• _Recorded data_
[Start of Attachment]
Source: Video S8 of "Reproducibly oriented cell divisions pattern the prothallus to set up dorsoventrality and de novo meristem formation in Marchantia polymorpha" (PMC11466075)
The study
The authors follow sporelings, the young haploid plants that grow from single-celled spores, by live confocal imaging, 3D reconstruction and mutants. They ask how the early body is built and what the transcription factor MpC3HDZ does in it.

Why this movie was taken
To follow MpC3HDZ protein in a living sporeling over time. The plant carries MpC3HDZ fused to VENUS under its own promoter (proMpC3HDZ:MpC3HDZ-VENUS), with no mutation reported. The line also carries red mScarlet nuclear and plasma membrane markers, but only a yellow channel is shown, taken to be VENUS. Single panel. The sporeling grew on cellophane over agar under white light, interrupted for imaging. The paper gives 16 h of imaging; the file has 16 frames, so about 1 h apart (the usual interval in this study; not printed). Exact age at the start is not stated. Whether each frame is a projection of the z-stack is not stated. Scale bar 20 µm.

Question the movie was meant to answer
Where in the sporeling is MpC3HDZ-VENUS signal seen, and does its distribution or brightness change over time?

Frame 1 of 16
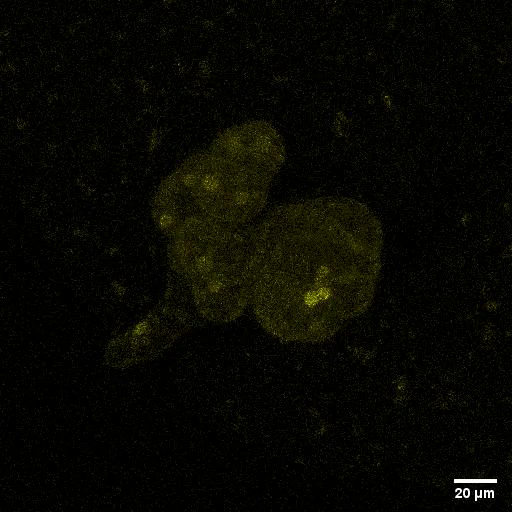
This is a haploid Marchantia sporeling, a small body built by cell divisions from one spore. Its cells must go from a loosely organised cluster to a plant with a growing region and flattened tissue. MpC3HDZ is a class III HD-Zip transcription factor, a DNA-binding protein expected to act in nuclei; in flowering plants, relatives help pattern meristems and the upper side of leaves. Because the fusion is driven by its own promoter, VENUS should report where the protein accumulates, reflecting both synthesis and turnover. The experiment asks whether that accumulation is confined to certain cells, and whether it shifts as the body grows.

At the start, the sporeling is already multicellular and lobed, with a narrow extension that is probably a rhizoid or an elongated cell. MpC3HDZ-VENUS is strongest in two touching spots, each about 5–6 µm across, within the large rounded lobe, with a weaker spot beside them. Their size suits nuclei, so these are probably neighbouring cells with high protein, perhaps recent sisters, although no division is seen. Fainter spots in the other lobes and the extension could be low-level protein or autofluorescence, as could the diffuse haze that outlines the body. Accumulation is therefore uneven already, but one frame cannot show whether it marks a lasting growth region.

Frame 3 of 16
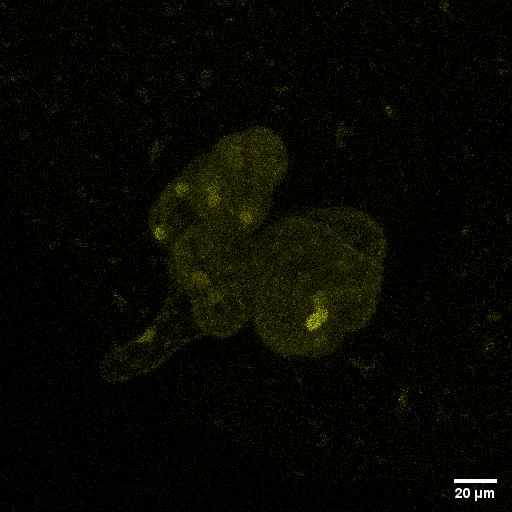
The sporeling keeps MpC3HDZ concentrated in the same small part of the large lobe for about two hours, while a cell in the middle of the upper lobe has probably divided. One nucleus there, about 7–8 µm across, persists through the first hour; in the second it is replaced by two smaller ones, each just under 6 µm, whose centres lie about 5 µm apart. Two sister nuclei just after mitosis would fit, and both would then carry the protein, but no spindle or new wall is visible, and tilting could uncover two overlapping nuclei.

In the large lobe, the bright pair and its weaker neighbour persist. The pair now overlaps almost end to end, most likely because the lobe tilted slightly; that is not evidence of nuclear fusion.

Most other faint spots recur in roughly the same places, which favours nuclei with low MpC3HDZ over random noise, though two broad patches at the upper lobe's end fade, as a change of depth could produce.

The narrow extension lengthens by roughly 5 µm, and its spot becomes tapered and lies farther behind the tip. A stretched nucleus in a tip-growing rhizoid would fit, and the dim interior with a brighter rim probably reflects a vacuole pressing the cytoplasm outward.

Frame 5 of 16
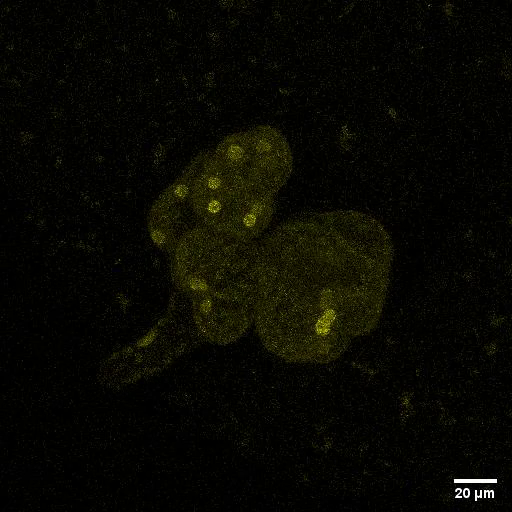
The sporeling now shows MpC3HDZ in nuclei across several lobes, so the protein is not confined to the bright pair. In the upper lobe, faint patches have become round, crisp spots about 6–7 µm across, including two near its end, and a second spot has sharpened in the small lower lobe. This strengthens the nuclear reading over autofluorescence.

The likely sisters in the middle of the upper lobe separate from about 5 to 9 and then 11 µm, most of it in the first hour, and both brighten roughly twofold or more. Steady separation with rising signal is what two daughter nuclei would do as they re-form, so this strengthens the case for a division, although tilting remains possible. At the lobe's base, a second, weaker nucleus appears about 6 µm from the first, possibly another division or a nucleus entering the imaged depth.

The upper-lobe nuclei may be accumulating more protein. The rhizoid-like extension stays nearly as bright as before, so nothing suggests that focus has simply moved away from it, but a tilt of the upper lobe could still explain part of the gain.

The bright pair in the large lobe stays the strongest and again looks like two touching nuclei.

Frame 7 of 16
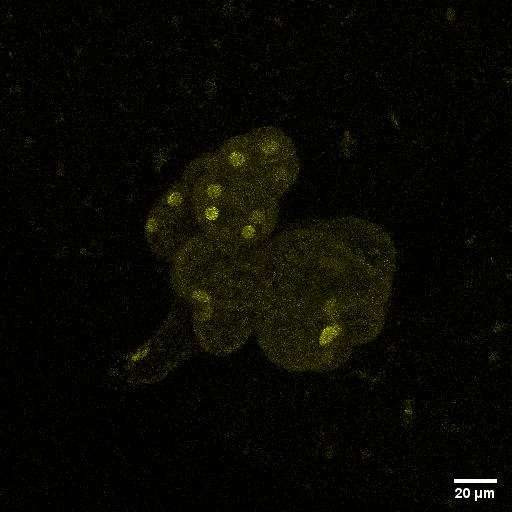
The sporeling still holds MpC3HDZ in several lobes, and neighbouring nuclei now differ more clearly. In the middle of the upper lobe, one nucleus of the likely sister pair brightens until it matches the large-lobe pair, while its partner stays moderate. They remain about 11 µm apart, as expected of nuclei in separate cells, so an unequal gain in protein is plausible, although different depths could also produce it. A faint nucleus-sized spot also emerges on the flank of the lobe's outer end, close to the two nuclei already there, so a third cell may be present at this end.

The probable rhizoid nucleus brightens and shifts several micrometres toward the tip, mostly in the first hour. Nuclear migration accompanies tip growth in root hairs of flowering plants (PMC13596882), but the extension's outline also shortens and broadens, and a growing rhizoid does not shrink, so bending or tilting probably contributes.

The large-lobe pair overlaps again into one oval, and the two lower-lobe spots merge into a curved band. Reorientation is likelier than nuclear fusion, and no new division is evident.

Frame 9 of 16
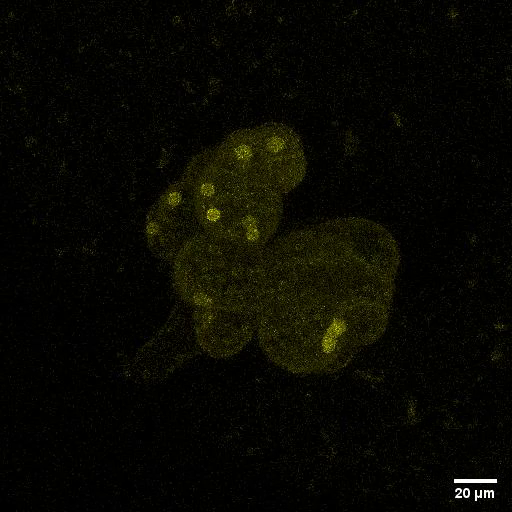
The sporeling's upper lobe is probably enlarging while most of its cells keep MpC3HDZ in the same nuclei. The lobe's end and its two clearest nuclei shift outward by about 3–5 µm, whereas the nuclei in the adjoining side lobe barely move. Turgor-driven cell expansion would fit, but that is fast for two hours, and two other nuclei near the lobe's base draw together until they touch, so some tilting is likely too. The faint nucleus on the outer flank is still present after the first hour but gone after the second; its protein could have dispersed, as happens when the nuclear envelope breaks down in mitosis, or the nucleus could have left the imaged depth.

The middle pair is about 12 µm apart and stays unequal, the brighter nucleus about one and a half times its partner's signal even after dimming slightly.

In the large lobe, the strong oval lengthens into two nuclei end to end, while the weaker neighbour is lost from view, probably by overlap. No completed division is evident.

The rhizoid-like cell loses its nuclear spot within two hours, but its outline fades and shortens too; movement out of the imaged depth is likelier than MpC3HDZ breakdown alone.

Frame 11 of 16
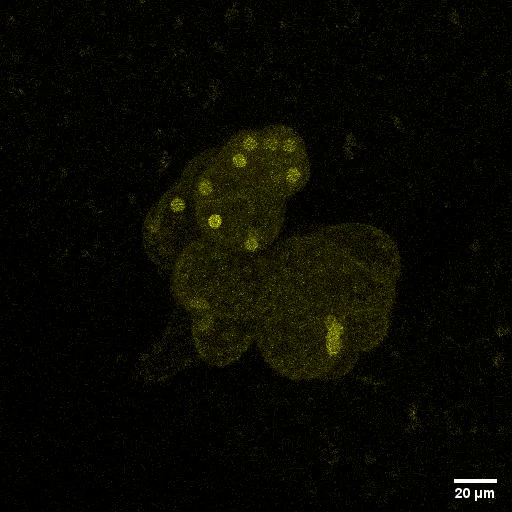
The upper lobe is probably adding cells at its outer end, and MpC3HDZ is present in the likely daughter nuclei. Within the first hour, one nucleus there, about 7.5 µm across, is replaced by two smaller ones about 7 µm apart, on either side of its former position; in the second hour they round up and reach about 9 µm. That fits sister nuclei after mitosis far better than tilting, although mitosis itself falls between frames and no new wall can be identified. The neighbouring nucleus also gives way to an unequal pair, a probable second division. On the flank, where a faint nucleus had vanished, a bright nucleus appears with a faint companion about 9 µm away. This could be a third division in the same hour, but the companion soon blurs, so return from another depth is also possible.

The middle pair separates steadily from about 12 to 16 µm, as cell expansion would produce, and the brighter nucleus gains to nearly twice its partner's signal. The large lobe's group remains strong, with its weaker neighbour visible again, supporting overlap rather than protein loss.

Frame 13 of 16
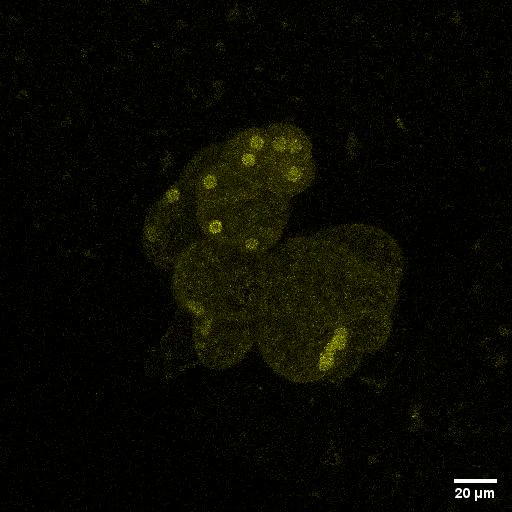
The upper-lobe cells are probably repositioning their nuclei while keeping MpC3HDZ, with no further division evident. The middle pair separates steadily from about 16 to 21 µm, moving in opposite directions although the nucleus at the lobe's base stays put. A faint line crosses the lobe between them, possibly the boundary between the two cells. A side-lobe nucleus also shifts about 5 µm toward its margin. The lobes' outlines change less, so nuclear movement within the cells, perhaps as vacuoles enlarge, probably contributes alongside expansion, and tilting remains possible.

Protein levels shift too: the brighter middle nucleus dims until it is only about a quarter stronger than its partner, so their inequality is not fixed, and the lobe-base nucleus loses about a third of its signal. Loss of protein or a change of depth could explain either.

The likely sister nuclei at the outer end remain distinct, one pair still about 9 µm apart and the neighbouring pair closer and more even, which supports separate daughters that both retain the protein. The brighter middle nucleus shows its dim centre most clearly now, as expected if MpC3HDZ is in nucleoplasm but excluded from the nucleolus, which strengthens nuclear localisation.

The large lobe's strong group swings and stretches into a chain, probably overlapping nuclei changing orientation.

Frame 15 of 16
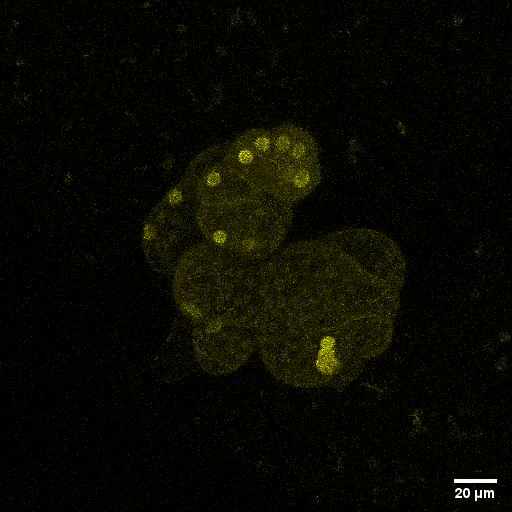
The upper-lobe cells are probably still moving their nuclei apart as they expand, while MpC3HDZ stays in most of the same nuclei. The middle pair widens from about 21 to 27 µm, faster in the first hour, mainly because the brighter nucleus moves about 5 µm toward the lobe's base. The faint line between the two persists, and a second faint line separates the middle from the lobe's outer end; cell boundaries would fit both. The lobe's outer end and several nuclei there also shift a few micrometres outward, so expansion remains a likely contributor alongside nuclear movement and tilting.

The likely daughters stay distinct. In the clearer pair, the inner nucleus was already the stronger and gains about a quarter, somewhat more than its sister, perhaps by accumulating more protein. The nucleus at the lobe's base fades, mostly in the first hour, while its neighbour stays bright; local protein loss or movement in depth could explain that.

The large lobe's strong group turns upright and widens at one end, probably as its weaker member overlaps the others. No new division is evident.

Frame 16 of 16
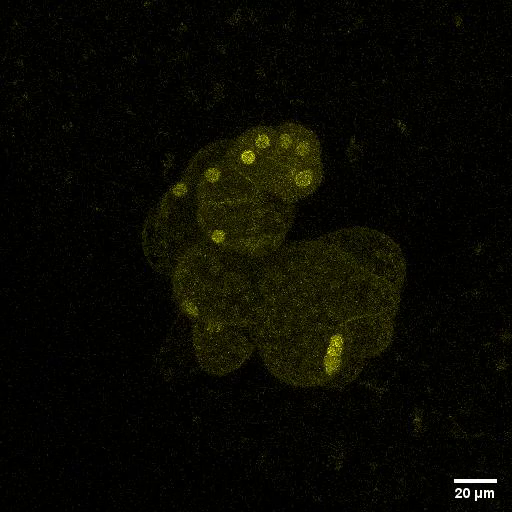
The sporeling ends with MpC3HDZ in nuclei of several lobes, though not every nucleus keeps its signal. The lobe-base nucleus fades to a diffuse patch while its neighbour stays bright, continuing its earlier decline; the outer of the two side-lobe nuclei also disappears. Local protein loss is possible, but so is movement out of the imaged depth, especially as the remaining side-lobe nucleus shifts about 4 µm.

The middle pair separates more slowly, from about 27 to 29 µm, and the line between them sharpens, strengthening the case for a cell boundary. The likely daughters remain distinct, and the brighter one extends its lead, so that inequality may reflect real protein levels. The flank nucleus is now about 8 µm across with a slightly dim centre, wider than the daughters at about 6–7 µm; it may be growing before division, or overlapping its fainter neighbour.

The large lobe's strong group tilts and narrows without a new division. Across the movie it stays among the brightest nuclei, but single upper-lobe nuclei come to match it and at times exceed it, as detectable signal becomes more widespread there, partly through probable divisions. VENUS alone cannot show what MpC3HDZ does there.

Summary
MpC3HDZ is a transcription factor, so the fusion should report which nuclei hold the protein, as the balance of synthesis and turnover. At the start, the multicellular sporeling shows strong signal mainly in one compact group in the large lobe, with faint spots elsewhere. Between about 1 and 4 h, a middle nucleus of the upper lobe is replaced by two that move apart to 11 µm, a probable division, while round 6–7 µm spots become distinct across that lobe. The rhizoid-like extension loses its spot by about 8 h, but its outline fades and shortens too, so depth may explain the loss.

Between about 8 and 9 h, two nuclei at the upper lobe's outer end are each replaced by a pair, and a third, on the flank, vanishes and returns with a faint companion. The first two are probable divisions whose daughters all retain signal; the third is less certain, and mitosis itself was not seen. The middle sisters keep moving apart, from 12 µm at 8 h to 29 µm at 15 h, probably through cell expansion and nuclear movement. The large-lobe group stays strong throughout, while a nucleus at the upper lobe's base fades late.

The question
The movie answers partly. MpC3HDZ-VENUS appears in discrete, nucleus-sized spots in several lobes. The large-lobe group is clearly strongest at first (frames 1–3), but single upper-lobe nuclei match or exceed it from frame 6 onward in several frames. The nuclear reading rests on size, shape, dim centres and replacement of one spot by two, since the nuclear marker is not shown. Distribution does change: upper-lobe nuclei become distinct by frame 5, and more are visible by frames 10–11, partly through probable divisions. The protein is therefore neither in one cell nor evenly distributed, and no progressive restriction to one region is seen.

Brightness changes are less secure. Some nuclei brighten while others fade (frames 13–16), which argues against uniform bleaching, but focus, tilt and overlap could mimic gain or loss.

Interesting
First, the probable outer sisters differ in brightness from frame 11 on, the inner one ending about one and a half times as strong. This could reflect unequal protein accumulation linked to fate or cell-cycle stage. Yet the middle sisters, almost twofold different at 10 h, become more even later, so such differences may be temporary. Confidence is low. Normalising VENUS to the mScarlet nuclear marker in full z-stacks, while tracking lineages, would test it.

Second, the middle sisters separate to 29 µm with a faint line between them, yet the later outer pair is only about 10 µm apart after six hours. The lobe may combine dividing cells at its end with expanding cells behind, as an early growth zone would. The diffuse signal also rises by roughly half at the outer end while staying nearly flat in the large lobe, perhaps denser cytoplasm, autofluorescence or depth. Confidence is moderate for separation, low for zonation. Membrane segmentation and S-phase labelling (EdU) would test it.

Third, the large-lobe group remains compact for 15 h inside a lobe about 60–70 µm across, made of a few large cells with faint walls between them. In the study's marker-labelled sporelings, swollen older cells near the rhizoid likewise keep their nuclei clustered beside a shared wall for long periods, while new cells form at the far end. The group is therefore more likely nuclei of enlarged, slowly dividing cells overlapping in depth than a growth region, and its strong signal may partly be that overlap. Confidence is moderate. 3D nuclear and membrane imaging would decide.
[End of Attachment]
• _Instructions for the task_
The required output is each line of the entries that contains the word "different".

• _Task response_
The sporeling still holds MpC3HDZ in several lobes, and neighbouring nuclei now differ more clearly. In the middle of the upper lobe, one nucleus of the likely sister pair brightens until it matches the large-lobe pair, while its partner stays moderate. They remain about 11 µm apart, as expected of nuclei in separate cells, so an unequal gain in protein is plausible, although different depths could also produce it. A faint nucleus-sized spot also emerges on the flank of the lobe's outer end, close to the two nuclei already there, so a third cell may be present at this end.
First, the probable outer sisters differ in brightness from frame 11 on, the inner one ending about one and a half times as strong. This could reflect unequal protein accumulation linked to fate or cell-cycle stage. Yet the middle sisters, almost twofold different at 10 h, become more even later, so such differences may be temporary. Confidence is low. Normalising VENUS to the mScarlet nuclear marker in full z-stacks, while tracking lineages, would test it.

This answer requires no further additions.